实验室能配多余的病人服已经是意外之喜,靳止晏死活不愿意,宁可两人光着睡。靳宜放软声音把软话说尽,靳止晏才不情不愿地拿起病人服,替他穿上。
彼时已经夜深人静。
隔音好的优点是无人打扰,坏处是不知道外面的情况。
靳止晏不怎么在乎外面那些人,靳宜却有些在意。靳止晏失控是因他而起,造成的人员伤害自然要由他去善后。
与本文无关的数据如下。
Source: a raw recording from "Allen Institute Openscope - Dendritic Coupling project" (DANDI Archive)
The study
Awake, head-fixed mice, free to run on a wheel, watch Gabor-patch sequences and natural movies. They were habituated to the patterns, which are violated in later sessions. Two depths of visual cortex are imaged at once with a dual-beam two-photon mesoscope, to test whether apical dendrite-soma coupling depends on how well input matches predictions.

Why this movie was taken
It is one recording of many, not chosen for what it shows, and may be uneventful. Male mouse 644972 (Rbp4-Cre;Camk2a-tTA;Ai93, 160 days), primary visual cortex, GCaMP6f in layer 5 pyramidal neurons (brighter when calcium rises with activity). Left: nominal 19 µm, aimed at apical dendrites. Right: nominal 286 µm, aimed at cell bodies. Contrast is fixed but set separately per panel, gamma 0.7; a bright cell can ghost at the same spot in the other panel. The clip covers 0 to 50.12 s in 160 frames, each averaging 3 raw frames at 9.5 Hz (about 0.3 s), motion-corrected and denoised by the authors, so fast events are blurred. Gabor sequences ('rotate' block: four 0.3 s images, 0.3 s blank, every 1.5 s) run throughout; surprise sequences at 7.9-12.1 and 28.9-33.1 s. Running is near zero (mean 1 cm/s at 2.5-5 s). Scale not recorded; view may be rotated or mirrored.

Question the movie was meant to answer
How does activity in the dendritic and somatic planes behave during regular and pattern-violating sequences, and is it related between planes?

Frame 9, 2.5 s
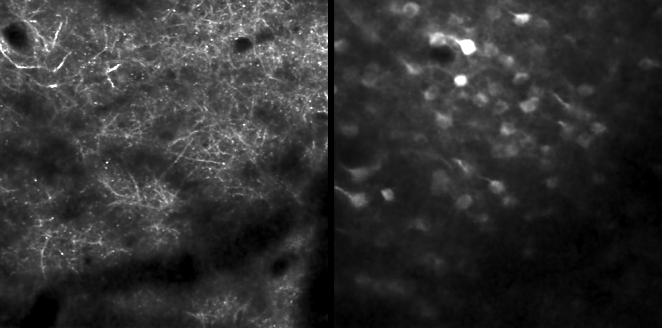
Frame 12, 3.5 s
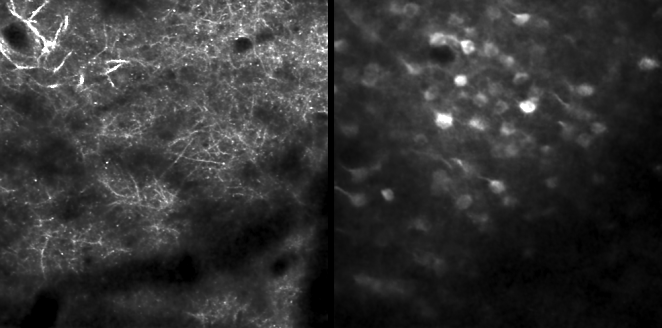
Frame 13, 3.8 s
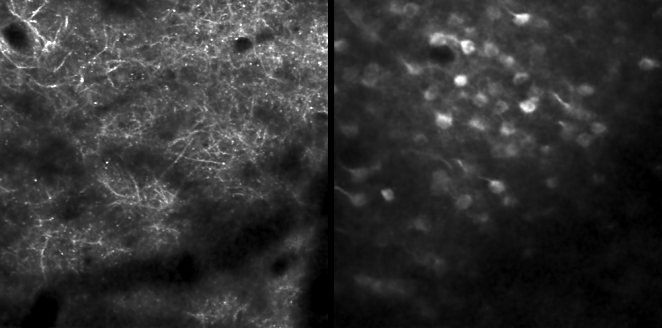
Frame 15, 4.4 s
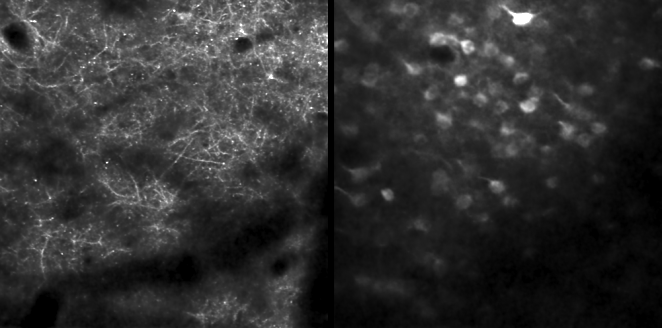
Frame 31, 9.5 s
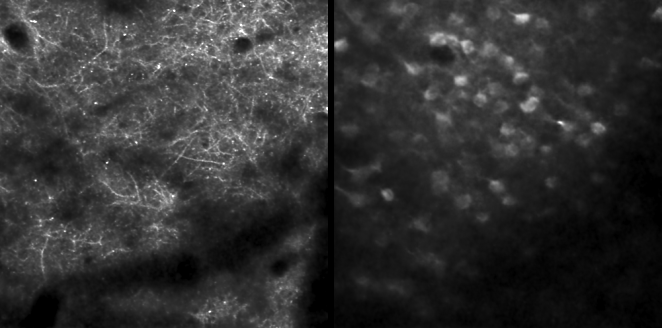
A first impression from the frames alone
Single layer 5 neurons fire on few sequences but at nearly the same phase of the Gabor sequence. Frames and notes give this vessel-side soma onsets near 2.2, 9.8, 29.0, 39.7 and 41.0 s. Extending the 1.5 s period from the given surprise-period starts (7.9 and 28.9 s, exactly 14 sequences apart) puts all five about 0.1-0.4 s after a sequence start. The small soma's onsets (23.3, 34.0, 35.3 s) fall at about 0.4-0.6 s. Inference: the cells may be unreliable from trial to trial yet selective for an early image, which would revise the notes' reading that the stimulus does not reliably drive single cells. The double burst at 39.7 and 41.0 s would then be two consecutive sequences, not intrinsic rhythm. Caveats: few events, 0.3 s bins, cells picked after the fact, and sequence phase extrapolated.

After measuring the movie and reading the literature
Rarely firing visual neurons keep sequence time
In one mouse, spots in deep visual cortex, mostly cell bodies, brightened on few repeats of a flashing pattern sequence, but about half of those that brightened three or more times did so at a consistent moment of the sequence.

What could not be tested comes first: the stimulus table and raw-rate traces are not available here, so which image or orientation a cell prefers is unknown. The claim was also not established in a second mouse.

The first reader proposed that single layer 5 neurons answer few Gabor sequences but at a fixed moment in them. Four of the five onsets listed for the vessel-side soma are there (frames 8, 32, 127 and a small rebound in 131). The fifth, at 29.0 s, belongs to a neighbour 23 pixels away. The small comparison soma fires at 0.11-0.40 s, not later than the first. Alone, both are borderline against the population's shared timing (p=0.045 and 0.068).

I then detected onsets at 79 deep-plane spots, mostly somata, without using stimulus times. Onset rate followed the 1.5 s sequence (p=0.0005). Of 24 spots with three or more onsets, 11 kept a tight phase (R>0.8), 6 beat shared timing individually, and 4 were loose. Together, timing within spots was far tighter than with labels shuffled (z=6.5); none of 34 sham periods came near, and it held with spots 30 px apart. The median active spot had an onset on 6% of sequences. The neighbour that owned the 29.0 s event is the clearest case: eight of eight onsets at 0.02-0.32 s.

The effect repeated clearly in one of four other Gabor movies, the same mouse next day (11 of 17 spots). In a second mouse onsets followed the sequence, but cell-specific phase was no better than the best sham periods. The first mouse's earlier violation-free session showed no secure effect, one movie had too few onsets, and a natural-movie control was negative.

Could the movie's making produce this? Frame averaging does not: random-frame trains pass at 5%, shared-onset trains at 3%. Denoising and 50 s excerpting limit the counts and blur phase by 0.3 s. Both panels' means also modulate at 1.5 s, even over vessels, so leaked light or diffuse neuropil may add to field means, but should not produce local, occasional transients at differing phases.

The likeliest cause, inferred only, is ordinary receptive-field preference for one image, with redrawn orientation perhaps explaining misses. Single spikes may also go unseen in layer 5 with GCaMP6f. Phase did not agree across days in 17 and 12 matched cells.

Element-preferring V1 cells in learned sequences are known in layer 2/3 (PMC10849505). What remains is a small layer 5 case in one mouse, and a correction: in this movie the stimulus drives some cells rarely, but on time.

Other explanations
1. Shared response after the blank, no cell-specific phase: enough for V and S (p=0.045, 0.068) and not excluded for 18 of 24 spots singly, but not for the field (z=6.5; simulated shared-onset trains pass only 3% of the time). About 10% as the whole story here; not excluded in rec_15985809. 2. Screen leak, crosstalk or motion at 1.5 s: both panels' means modulate at 1.5 s, even over vessels and a dark corner, so leak or diffuse neuropil may add to the field mean. It should not make ring-subtracted, local, occasional transients at differing phases. Under 3%. 3. Intrinsic ~1.3-1.5 s rhythm: the 39.7/41.0 s pair cannot exclude it; onsets over 3 s apart keep phase (cosine 0.48 against 0.13), which argues against it. About 3%. 4. Duplicate spots on one neuron, or frame averaging aliasing with the cycle: survives 30 px spacing with correlated spots merged (z=5.8); random-frame trains give 5% false positives. 5. Chance and post hoc choice: plausible for the two named cells alone.

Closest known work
Nearest: PMC10849505 (opened, passages): L2/3 mouse V1, ABCD sequences, cells classified by the element they prefer, peak times more stimulus-locked after training. Same: element-specific timing. Left as new: only that it appears in layer 5 single-trial onsets in one mouse, on few repeats. PMC10192216 (opened, passages): same stimulus family, somata and dendrites including layer 5; single-sequence traces of selected consistent ROIs; cites Homann et al. 2022 as stimulus origin (searched for, not found or opened). PMC10860604 (opened, passages): ROI-mean L2/3 and L5 responses. PMC7018721 (opened, passages): V1 cells answer natural images sparsely and variably while the population is reliable. PMC6974354 (opened, passages): L5 soma-tuft coupling; single spikes not detected with GCaMP6f in L5, so silence here may hide spikes.

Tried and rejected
29.0 s event in V: rejected, it is the neighbour's. S later than V: rejected. Shared timing alone: rejected for the field, not for V or S. Generalising to a second mouse: not supported; my earlier five-period check gave p=0.045 there, but a 1.9 s sham gave 0.039, threshold changes gave 0.004-0.09, and 2 of 34 sham periods matched it. Day 155: p=0.049 once, 0.18-0.31 at other thresholds. Surprise sequences as the driver: regular sequences alone give R=0.36; the higher onset rate in surprise periods (4.64/s against 2.78/s) was not pursued, having two periods and an early decline. Stable phase over days: not found. One sham period reached z 2.3 in rec_15984430 at 30 px spacing. A first per-cell script failed part-way and was rerun corrected; the last search was refused, quota used.

靳宜这么想着,嘴唇下意识的抿了起来,突然,后颈传来一阵温热。
靳止晏掌心拢在靳宜的后颈上,轻轻抚着,“别想了,睡觉。”
“……”
靳宜抬眸看去,对上靳止晏的赤眸,心里有种说不上来的微妙感。
就有种……从小照顾到大的小崽子长大成人,有一天猛地意识到,他已经变成了可以依靠的存在。
很矫情。
一点不像靳宜的风格。
靳宜笑了笑,心里暗想,以后真的不会再瞒着他了。
“我什么也没想。”
靳宜低语一句,很老实地合上眼睛,靠在靳止晏怀里睡着了。
睡了不知道多久,靳宜“醒了”。
至于为什么是双引号,因为靳宜清楚自己还在梦里。
他上一秒还在靳止晏怀里,而下一秒,他坐在了实验室角落。
此实验室非彼实验室。
周遭一片雪白,矮腿机器人“滴滴滴”地响着,声音熟悉又陌生。
靳宜愣神半秒,很快镇定下来,巡视四周,知道自己又陷入了那段梦。
这是怎么回事?
距离上次入梦已经过了好几个月,靳宜记得那次也是毫无预兆,他被束在实验室的床上,机器人刺耳地通报:“警告!”
这次和那次一样?
靳宜一个失神,忽然觉得心脏沉甸甸的,大脑宛如被亿万根细针刺穿,他不由地跪在地上,手撑着地。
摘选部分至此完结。